Tech
Struggling Crypto Miners Seek Rescue Solutions from AI Firms
Cryptocurrency miners are said to be looking to increase their revenue by striking deals with artificial intelligence developers.
As the Financial Times (FT) states reported As of Wednesday (July 17), these miners operate large, powerful processing sites and have struggled to turn a profit due to high energy costs and low mining rewards.
Now, the report says, miners are looking to capitalize on growing demand for chips known as graphics processing units (GPUs), which are used both in their industry and in artificial intelligence (AI) processing.
Scientific coreOne of the world’s largest bitcoin miners is ‘aggressively pursuing’ AI deals, CEO says Adam Sullivan he told the FT.
“It’s an incredibly important part of the business,” he added.
The company, which has data centers in Georgia, North Carolina and Texas, recently reached a deal last month with AI cloud provider CoreWeave that the companies estimate will generate $4.7 billion in revenue over 12 years.
CoreWeave itself is a former cryptocurrency miner who moved into artificial intelligence and saw its valuation soar to $19 billion in May when it raised $7.5 billion in debt financing.
The FT report points out that AI firms require a lot of power and computing infrastructure, both of which are available to cryptocurrency miners, a better proposition than AI firms building their own high-performance computing (HPC) data centers.
(Big tech companies like Google and Microsoft are still spending billions on AI data centers. And as PYMNTS argued in April, they will likely do their part, too own AI chips)
“It [normally] “It takes 3-5 years to build an HPC-grade data center from scratch,” JP Morgan analysts wrote in a recent note, according to the FT. They added that this timeline has been further extended by the growing demand for AI.
An analysis conducted earlier this year by the Energy Information Agency (EIA) estimated that large-scale cryptocurrency operations in the United States consume more than 2% of America’s electricity, roughly equivalent to adding another state to the national electricity grid.
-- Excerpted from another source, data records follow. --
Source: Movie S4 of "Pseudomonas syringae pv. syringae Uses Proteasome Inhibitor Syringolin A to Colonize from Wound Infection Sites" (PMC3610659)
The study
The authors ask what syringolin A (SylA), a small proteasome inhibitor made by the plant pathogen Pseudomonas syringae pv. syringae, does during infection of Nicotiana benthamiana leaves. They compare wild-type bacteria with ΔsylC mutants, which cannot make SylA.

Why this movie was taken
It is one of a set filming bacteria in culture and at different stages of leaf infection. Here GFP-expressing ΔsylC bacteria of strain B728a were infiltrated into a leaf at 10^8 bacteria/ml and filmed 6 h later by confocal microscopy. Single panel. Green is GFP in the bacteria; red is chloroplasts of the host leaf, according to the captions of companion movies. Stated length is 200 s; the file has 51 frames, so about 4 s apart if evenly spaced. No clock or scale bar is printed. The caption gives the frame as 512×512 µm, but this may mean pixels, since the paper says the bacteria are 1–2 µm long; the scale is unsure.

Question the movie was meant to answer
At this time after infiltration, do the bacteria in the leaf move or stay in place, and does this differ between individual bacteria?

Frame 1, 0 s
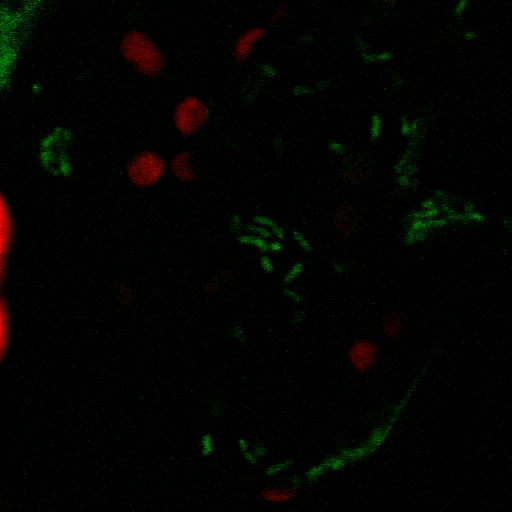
The GFP-labelled *Pseudomonas syringae* are living among leaf cells of *N. benthamiana*, most likely in the apoplast, the wall-bounded, air- and fluid-filled space where this pathogen normally multiplies. From there it can swim with polar flagella or settle against plant walls and inject effectors through its type III secretion system. Wild-type B728a also releases SylA, which diffuses into host cells and blocks their proteasomes; these ΔsylC bacteria cannot, so the movie probes how they behave without the toxin.

Six hours after infiltration, the population is unevenly distributed. Individual rods lie scattered, while others form a loose group in mid-field, dense patches nearby and a small ring-like cluster close to the chloroplasts. Many rods in the loose group lie nearly parallel, which could reflect recent division or crowding on a surface. Other bacteria trace a long arc, probably following the curved wall of a plant cell. The host chloroplasts remain compact and discrete, giving no sign of gross collapse of those cells; the cell outlines themselves are unlabelled.

A sharp rod is only one that lies in the focal plane, and a faint one may simply lie deeper, so one frame cannot separate swimmers from attached cells. The broad glow at the upper left corner could be massed bacteria or plant autofluorescence.

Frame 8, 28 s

Meanwhile, in January, the International Energy Agency (IEA) released projections for global energy consumption over the next two years, including estimates for electricity use by data centers, cryptocurrencies, and artificial intelligence.
The IEA said that, combined, this use was equivalent to nearly 2% of global energy demand in 2022 and that this demand could double by 2026. This would be nearly the same amount of electricity used by Japan.